Candidate Market Fit
A framework developed by Phyl Terry that applies the product-market fit concept to job search. Just as a product must identify the specific market where it resonates distinctly, a job seeker must identify the specific intersection of role, company stage, industry, and culture where their profile is genuinely differentiated. Most job seekers fail not from lack of skill but from lack of specificity.
The core argument
The default job search strategy is a net: apply broadly to anything that seems like a plausible match, hope something catches. The candidate market fit framework treats this as the equivalent of a product trying to appeal to everyone — diluted positioning, weak resonance, low conversion.
The alternative is a spear: identify a narrow target where the candidate is not merely qualified but distinctly suited. The fit intersection is typically defined by three to four attributes:
- Seniority level
- Company stage (seed, growth, enterprise)

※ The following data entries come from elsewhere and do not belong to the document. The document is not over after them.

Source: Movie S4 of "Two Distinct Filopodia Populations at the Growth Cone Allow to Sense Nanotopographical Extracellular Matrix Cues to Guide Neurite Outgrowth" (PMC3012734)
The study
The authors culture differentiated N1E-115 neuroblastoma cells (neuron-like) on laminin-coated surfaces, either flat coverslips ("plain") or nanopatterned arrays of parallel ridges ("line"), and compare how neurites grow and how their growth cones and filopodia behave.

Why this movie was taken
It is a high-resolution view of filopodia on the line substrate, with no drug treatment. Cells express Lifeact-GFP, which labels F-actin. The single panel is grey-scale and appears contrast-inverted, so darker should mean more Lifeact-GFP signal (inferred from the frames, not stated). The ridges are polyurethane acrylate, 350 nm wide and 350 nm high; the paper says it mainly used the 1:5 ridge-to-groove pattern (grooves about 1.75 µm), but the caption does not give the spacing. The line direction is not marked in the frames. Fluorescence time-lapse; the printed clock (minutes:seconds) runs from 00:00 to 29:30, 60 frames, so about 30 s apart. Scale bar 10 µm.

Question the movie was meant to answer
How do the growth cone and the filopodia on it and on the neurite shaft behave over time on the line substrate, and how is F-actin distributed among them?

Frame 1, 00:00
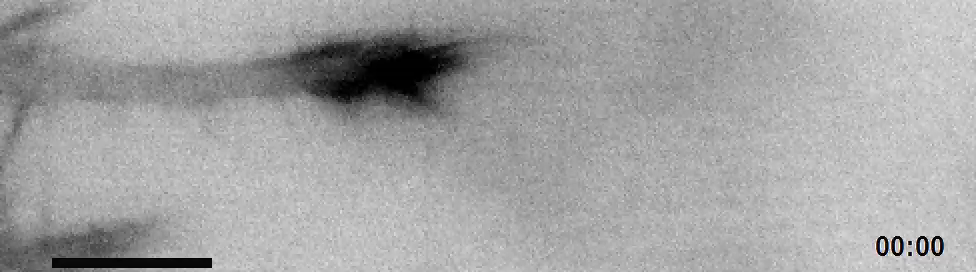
The neurite of a neuron-like N1E-115 cell ends in a growth cone, the motile tip that pulls on the laminin-coated surface and decides where the neurite goes. In growth cones generally, actin polymerizes at the leading edge and in the parallel bundles of filopodia, while myosin-driven retrograde flow carries filaments rearward. When integrins couple that flow to laminin, the tip can advance and microtubules consolidate the shaft behind it. Filopodia act as probes, and those that adhere can steer or anchor the neurite. Here the ridges offer them an anisotropic surface, and the movie asks whether filopodia on the cone and along the shaft behave differently on it.

At the start, F-actin is concentrated in the growth cone: Lifeact-GFP signal is intense over a compact, tapering body about 10 µm long, and weak in the shaft behind. The cone sends one faint, thin filopodium about 4–5 µm straight ahead, in line with the shaft, and short points project from its flank. The shaft carries few clear filopodia, though thin oblique processes lie near its proximal end. The neurite and its forward filopodium lie within about 5° of very faint, regular background stripes, which are probably the ridges; the tip therefore seems already aligned with them. The substrate ahead is still unoccupied, and one frame cannot show whether the cone is advancing.

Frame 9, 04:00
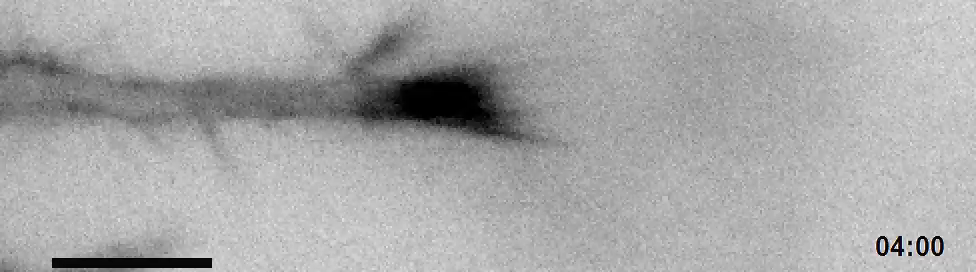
The growth cone has moved forward modestly, and its F-actin has first become more compact. The dense Lifeact-GFP front is about 3 µm further on in 4 min, while its rear edge moves up faster at first, shortening the core from about 10 to 7 µm by 02:30–03:00 before it lengthens again as the front pulls ahead. Actin assembly at the front with disassembly or contraction at the rear would explain this. The whole field shifts, but almost purely sideways, so the advance along the neurite is real.

The leading filopodia turn over quickly. The original forward one is gone by 01:30, replaced by a small fan; by 04:00 a single prominent filopodium remains, angled off the cone's opposite flank. Just behind the cone, a thick oblique protrusion emerges around 01:30–02:00 and persists as the core moves past it, perhaps becoming a shaft filopodium because it is adherent.

The main event in the shaft is a travelling pulse of F-actin. A dense patch appears on one margin near the proximal end at 02:00 and moves toward the cone, to mid-shaft by 03:00 and beyond by 03:30–04:00 while it spreads and fades, at roughly 5 µm/min. Actin waves of this kind run from the soma to the tip in young hippocampal neurons, at about 2–3 µm/min [PMC4805541]; successive zones of local assembly, rather than transport of old filaments, could produce it. A thin lateral filopodium about 4 µm long grows from the shaft by 03:30, in the zone the patch is crossing.

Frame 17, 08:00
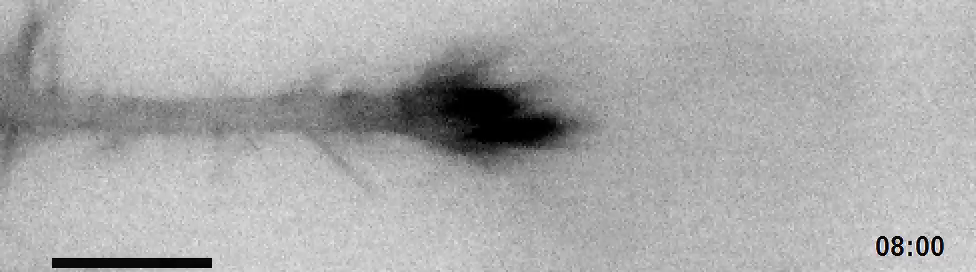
The growth cone keeps growing forward while splitting its F-actin into two prongs, one of which takes the lead. A cleft opens in the compact core by 04:30, the prongs are distinct by 05:30, and the prong at the base of the earlier angled filopodium is clearly ahead by 07:30. That filopodium fades as dense actin fills the region behind it, so it may have guided protrusion before being absorbed. By 08:00 the prongs partly rejoin, with the dense front about 4 µm further on.

The fading shaft patch reaches the neck of the cone at about 04:30–05:30, just as the dense core begins to enlarge again. Delivery of actin or of assembly factors by the wave could contribute, but one coincidence does not show it.

The thick oblique protrusion lengthens until about 05:30, then shortens and merges into a diffuse flank by 08:00; this weakens my earlier suggestion that it was becoming a stable shaft filopodium. A second thick protrusion on the opposite side of the cone's base is prominent at 06:30 and gone a minute later.

Along the shaft, a thin filopodium about 4–5 µm long is nearly perpendicular at 07:00–07:30 and points obliquely forward at 08:00. If it is the same one, it pivoted, suggesting a weakly anchored tip. Shaft filopodia thus keep probing behind the advancing cone while most F-actin stays in the cone.

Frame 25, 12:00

- Industry domain or vertical
- Cultural working style (high autonomy, mission-driven, data-intensive, etc.)
Once the intersection is defined, the candidate can develop a pointed pitch to that narrow segment rather than a diluted pitch to everyone.
Toolkit
Terry provides three tools for finding and acting on candidate market fit:
The Mnookin two-pager. Before beginning a search, write two documents — what you want (must-haves and preferences) and what you do not want (conditions where you have previously failed to thrive). Named after Harvard Law negotiation scholar Robert Mnookin. The second list is often more clarifying than the first; it is private and for self-alignment only.
The listening tour and the golden question. Conduct ten to fifteen conversations with people across your network — not to ask for referrals or openings, but to ask the golden question: ‘If you were in my shoes, what would you do?’ This question produces advice that is more honest and more useful than direct job-search requests. It also maps what the market actually values in a candidate.

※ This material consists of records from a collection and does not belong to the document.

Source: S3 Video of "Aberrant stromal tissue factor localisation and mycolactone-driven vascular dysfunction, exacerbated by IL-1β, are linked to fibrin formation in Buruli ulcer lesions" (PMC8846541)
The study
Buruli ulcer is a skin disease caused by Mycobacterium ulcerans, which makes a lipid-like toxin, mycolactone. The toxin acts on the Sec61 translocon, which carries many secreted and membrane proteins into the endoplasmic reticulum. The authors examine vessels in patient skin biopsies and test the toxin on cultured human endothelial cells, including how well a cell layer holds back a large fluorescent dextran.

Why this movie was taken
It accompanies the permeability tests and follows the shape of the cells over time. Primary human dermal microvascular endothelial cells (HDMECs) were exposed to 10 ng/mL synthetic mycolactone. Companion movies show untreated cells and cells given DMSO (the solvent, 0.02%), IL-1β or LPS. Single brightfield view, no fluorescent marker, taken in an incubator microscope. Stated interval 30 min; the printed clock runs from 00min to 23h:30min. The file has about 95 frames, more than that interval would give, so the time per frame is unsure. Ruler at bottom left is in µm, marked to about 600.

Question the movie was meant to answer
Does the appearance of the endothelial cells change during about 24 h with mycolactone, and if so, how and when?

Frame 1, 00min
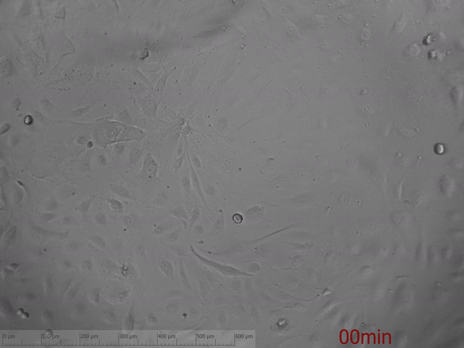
Dermal microvascular endothelial cells normally line small skin vessels as a sheet one cell thick. Adherens junctions built on VE-cadherin, together with tight junctions, hold neighbours together, while integrins anchor each cell to the matrix beneath. Many of these adhesion proteins, like much of the matrix and the enzymes that build surface glycans, enter the secretory pathway through Sec61. Mycolactone blocks that entry, so existing proteins should be lost as they turn over without replacement. The experiment therefore probes how long the cells can keep their shape and contacts on the stock they already have, and a delayed effect would fit that mechanism better than an immediate one.

At the start the cells are well spread and form what looks like a largely continuous layer. Most are so thin that they scatter little light, leaving only oval nuclei, some with visible nucleoli, and faint borders. Some cells are already elongated, including a spindle-shaped one roughly 170 µm long, so elongation alone cannot later be credited to the toxin. The few round, refractile cells are probably dead, loosely attached or dividing. Brightfield cannot show whether junctions are sealed, and poor focus toward the edges limits judgement of confluence there.

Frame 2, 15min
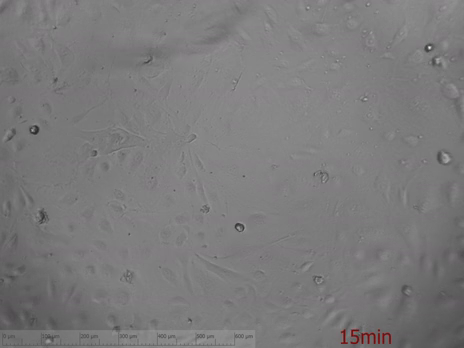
The monolayer has largely kept its architecture through the first quarter hour, as expected if the cells still hold most of their existing adhesion proteins. Neighbouring nuclei keep their arrangement, and no gaps or coordinated retraction are visible. The whole field has shifted together by about 20 µm, so that displacement is not migration.

Individual cells may be adjusting their edges. The prominent spindle cell looks broader and fainter, which could mean it has flattened against the matrix, and the large polygonal cell keeps its taut, probably actin-supported borders with slightly altered outlines. Actin and Rho-GTPase activity can remodel edges this fast without new secreted protein, but a focus change could also explain the softer contrast.

A few rough, granular bodies now sit among intact cells. They may be blebbing cells or dead cells and clumps that settled after handling; their scattered appearance this early is weak evidence for a toxin effect.

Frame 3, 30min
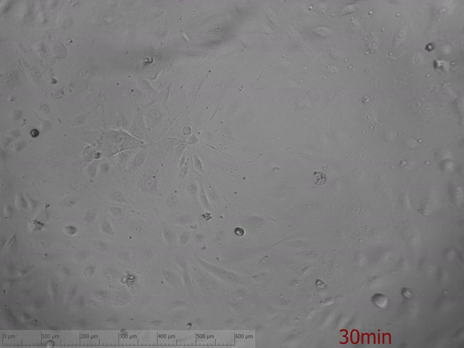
The endothelial layer is still holding its spread form at half an hour, and the changes are confined to single cells. Nuclei keep their arrangement and the large polygonal cell and the long spindle cell remain anchored, so there is no sign yet that integrin or junction support is failing. This fits the idea that existing adhesion proteins are still sufficient.

One cell in the left part of the layer now stands out as a compact, high-contrast oval where only a faint nucleus-like outline lay before. It has probably rounded up, either to enter mitosis or by retracting; a daughter pair or later respreading would favour division. Toward the lower right, a larger smooth body, roughly 40 µm across, now stands where only a blurred, flat outline lay at 15min, so it too is probably a cell rounding up in place. A bright round body near the right edge has gone and was probably loose.

The granular bodies stay near their places, and one has changed outline, which suits blebbing of a dying attached cell or a shifting clump. None of this is yet specific to mycolactone.

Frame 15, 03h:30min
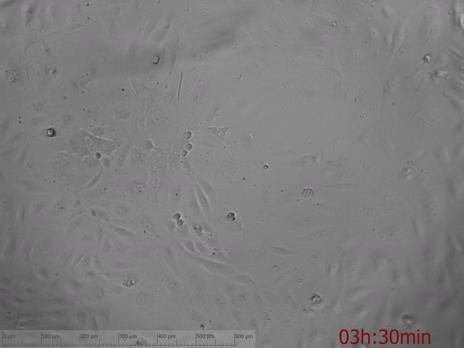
The endothelial cells have been dividing and crawling since the first hour, and the layer shows no coordinated retraction. The compact oval cell seen at 30min was two small round cells at 45min and had flattened by 1 h. The larger smooth body was also a rounded cell: at 45min it had split three ways, probably a multipolar mitosis, and its products were flat by 1 h. Later, a cell with a bar-like chromosome plate at 1h:30min was two cells by 2 h, and another round cell split by 2h:45min. Each respread within about half an hour, so integrin adhesion is working.

The large polygonal cell has travelled roughly 50 µm while a small fixed particle stayed put, so this is real crawling, powered by actin and adhesion turnover. Below it, several cells have become more sharply outlined spindles. They could be narrowing as contacts loosen, or simply migrating, as HDMECs do without toxin.

Two touching pairs of small round cells now stand near the spindles. The lower pair came from one round cell at 3h:15min, so these are daughters. The upper two are only neighbours: one has been round since 30min and the other appeared near 3 h.

Movement, division and spread shapes suggest existing adhesion proteins still suffice, so any effect on shape remains subtle.

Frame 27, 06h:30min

The job mission with OKRs. Once in final stages, write a job mission statement and three to five OKRs for the role as understood. Share the document with the hiring manager before negotiating salary. This reframes the candidate as a business partner rather than a supplicant, typically producing stronger offers and clearer alignment on expectations.

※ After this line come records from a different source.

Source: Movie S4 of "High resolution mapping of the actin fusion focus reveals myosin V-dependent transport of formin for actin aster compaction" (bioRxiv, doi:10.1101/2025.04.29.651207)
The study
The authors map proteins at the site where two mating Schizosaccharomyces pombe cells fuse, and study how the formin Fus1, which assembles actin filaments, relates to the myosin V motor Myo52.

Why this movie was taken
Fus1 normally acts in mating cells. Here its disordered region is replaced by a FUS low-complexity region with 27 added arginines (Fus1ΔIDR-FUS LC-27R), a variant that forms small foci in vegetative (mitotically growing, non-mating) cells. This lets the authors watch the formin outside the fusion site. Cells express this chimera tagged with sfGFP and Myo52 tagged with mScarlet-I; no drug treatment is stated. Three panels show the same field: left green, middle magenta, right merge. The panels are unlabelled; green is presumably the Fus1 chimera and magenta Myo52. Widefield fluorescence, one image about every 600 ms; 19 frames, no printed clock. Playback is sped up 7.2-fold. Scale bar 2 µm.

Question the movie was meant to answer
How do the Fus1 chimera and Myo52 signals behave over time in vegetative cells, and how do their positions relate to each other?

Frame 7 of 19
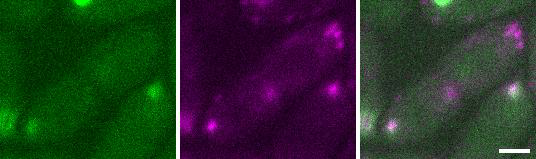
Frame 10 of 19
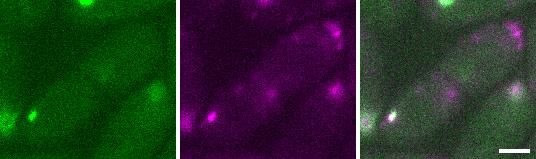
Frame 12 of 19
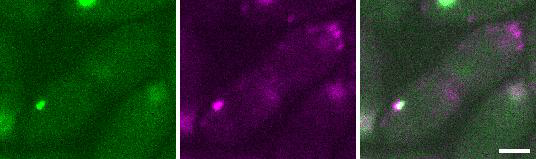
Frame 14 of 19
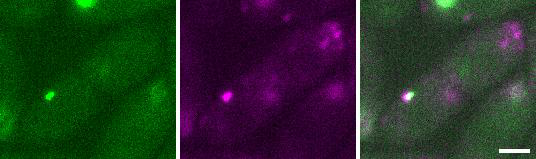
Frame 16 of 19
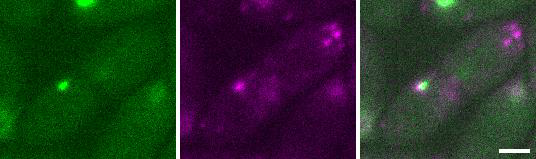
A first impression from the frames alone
A whole formin focus leaves the pole and runs with Myo52 to the division site. Seen: the chimera focus and its Myo52 cluster leave the outer pole and follow one side of the daughter for about 4 µm. They stay paired without reversing and stop beside the septum. Known: formins usually work from an anchored site, and Myo52 walks toward barbed ends. Inference: the formin cluster behaves as cargo. Motors probably bind filaments whose ends the chimera holds while also engaging a separate cable whose barbed ends lie toward the septum. The same mutual capture of formin clusters and motors could draw small foci together into the single fusion focus in mating cells. Cable flow from the pole remains possible, since actin is unlabelled.

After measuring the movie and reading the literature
Formin cluster travels with myosin to division wall
In one dividing cell, a cluster of an engineered actin-building protein leaves the cell end and travels about 4 µm with a motor protein to the division wall, a run the source paper already shows and attributes to transport by the motor.

What is not tested comes first. This movie has no actin label and no motor control, so the cause of this run cannot be tested in it. The evidence for cause is the paper's, from other cells.

What is seen is one run in one septated cell. The formin focus waits at the outer pole, creeps, and from about frame 9 runs along one side of the daughter: 3.76 µm of path for 3.67 µm net, at a mean of 0.70 µm/s, with Myo52 in step. Field drift is under a third of a pixel. The run ends at the corner between side wall and septum, though the stop is seen for only two intervals.

The formin appears to lead the motor. The lead grows with speed, disappears at rest and fits one delay of 0.28 s, half the frame interval. Four of five fitted panels of Movie S5 agree; one shows no lag. Sequential exposure is the likely cause.

In Movie S5, five of six panels could be tracked: four foci moved 2.45-3.41 µm and one shuttled. S7, S9 and S10 show formin movement or convergence by eye only. All are chosen examples.

Transport by Myo52 is the best reading. Flow of the cable would move the focus the same way, as it does For3 dots (PMC2605553), but the run is faster than usual flow; the early creep is not. The speed is below the 1.2 µm/s reported for Myo52 cargo (PMC3386988).

The paper reports it. Movie S4 is the cell in Fig 5A, with a kymograph of this run. Latrunculin abolishes such runs and Myo52 depletion cuts them, but some remain, and the authors allow that actin assembly may drive those. Their FH2 mutant also loses Myo52, so it does not separate the two. Fig 7 proposes that myosin-borne formin is gathered along filaments made by other formins, close to the first reader's focusing idea. One detail differs: the first reader attached motors through filaments the formin holds, whereas Myo52 co-immunoprecipitates with a Fus1 fragment lacking the actin-assembly domains, favouring direct binding. Hence the interpretation is partly supported.

Two points are not in the text. It gives no speeds and no septum. And the one run on a labelled cable, Movie S6, covers about 8.5 µm in 3 s, near 2.8 µm/s, four times this run. That goes against treating S6 as the same movement with actin marked; a timing or scale error, or a lighter load, could explain it. One dot cannot decide.

The run is real but already reported, so it scores low.

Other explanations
1. Retrograde cable flow from the pole: direction fits, and the creep in frames 4-9 is in the range of flow (about 0.3 µm/s, established knowledge; PMC2605553 says For3 dots passively follow flow). The run is 2-3 times faster. 0.07 for the run; open for the creep. 2. Self-propulsion by the formin's actin assembly: the authors allow it for runs that survive Myo52 depletion, and the FH2 mutant cannot exclude it. 0.08. 3. Drift, rotation or focus change: field drift is at most 0.3 px and the neighbour moves far less than the run. 0.02. 4. Formin physically ahead of motor (a separate question): a lag of about half a frame explains it in 4 of 5 S5 panels and here; one panel does not show it.

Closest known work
Nearest: source preprint 10.1101/2025.04.29.651207 (opened): same cell, same run, same cargo conclusion, with controls; left over are only the speed and the septum end point. PMC9671092 (opened at passages): full-length Fus1 in mitotic cells makes a focus that recruits Myo52 at a pole or division site; no transport of it in the passages read. PMC3386988 (opened at passages): Myo52 carries exocyst along cables at about 1.2 µm/s; different cargo. PMC2605553 (opened at passages): For3 formin dots leave the pole passively with cable flow, not as motor cargo. PMC5021521 (abstract only): myosin V binds the nucleator Spir.

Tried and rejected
Formin leading motor as real order: not favoured, since the offset fits a lag and vanishes at rest, with one S5 panel disagreeing. Slow-then-fast as a switch from flow to motor: unresolved, as the creep is on the curved, out-of-focus pole. Neighbouring focus as a reference: green fits unusable. S5 panel 6: tracker lost green, not counted; panel 4 net distance not computed. S6: first tracking caught the arrowhead; repeated with it masked, and in frames 2-3 the second candidate, matching Fig 5C, was used. S7, S9 and S10 were not tracked.

Relationship to product-market fit
The framework is a direct analogy. The candidate is the product; the set of employers who would benefit from hiring them is the market. Most PMF frameworks — Sean Ellis survey, segment-by-resonance, roadmap-from-feedback — have rough analogues in the job search context. Terry makes the analogy explicit without being mechanical about it.
Source
See Phyl Terry on Candidate Market Fit, the Job Search Council, and Never Search Alone.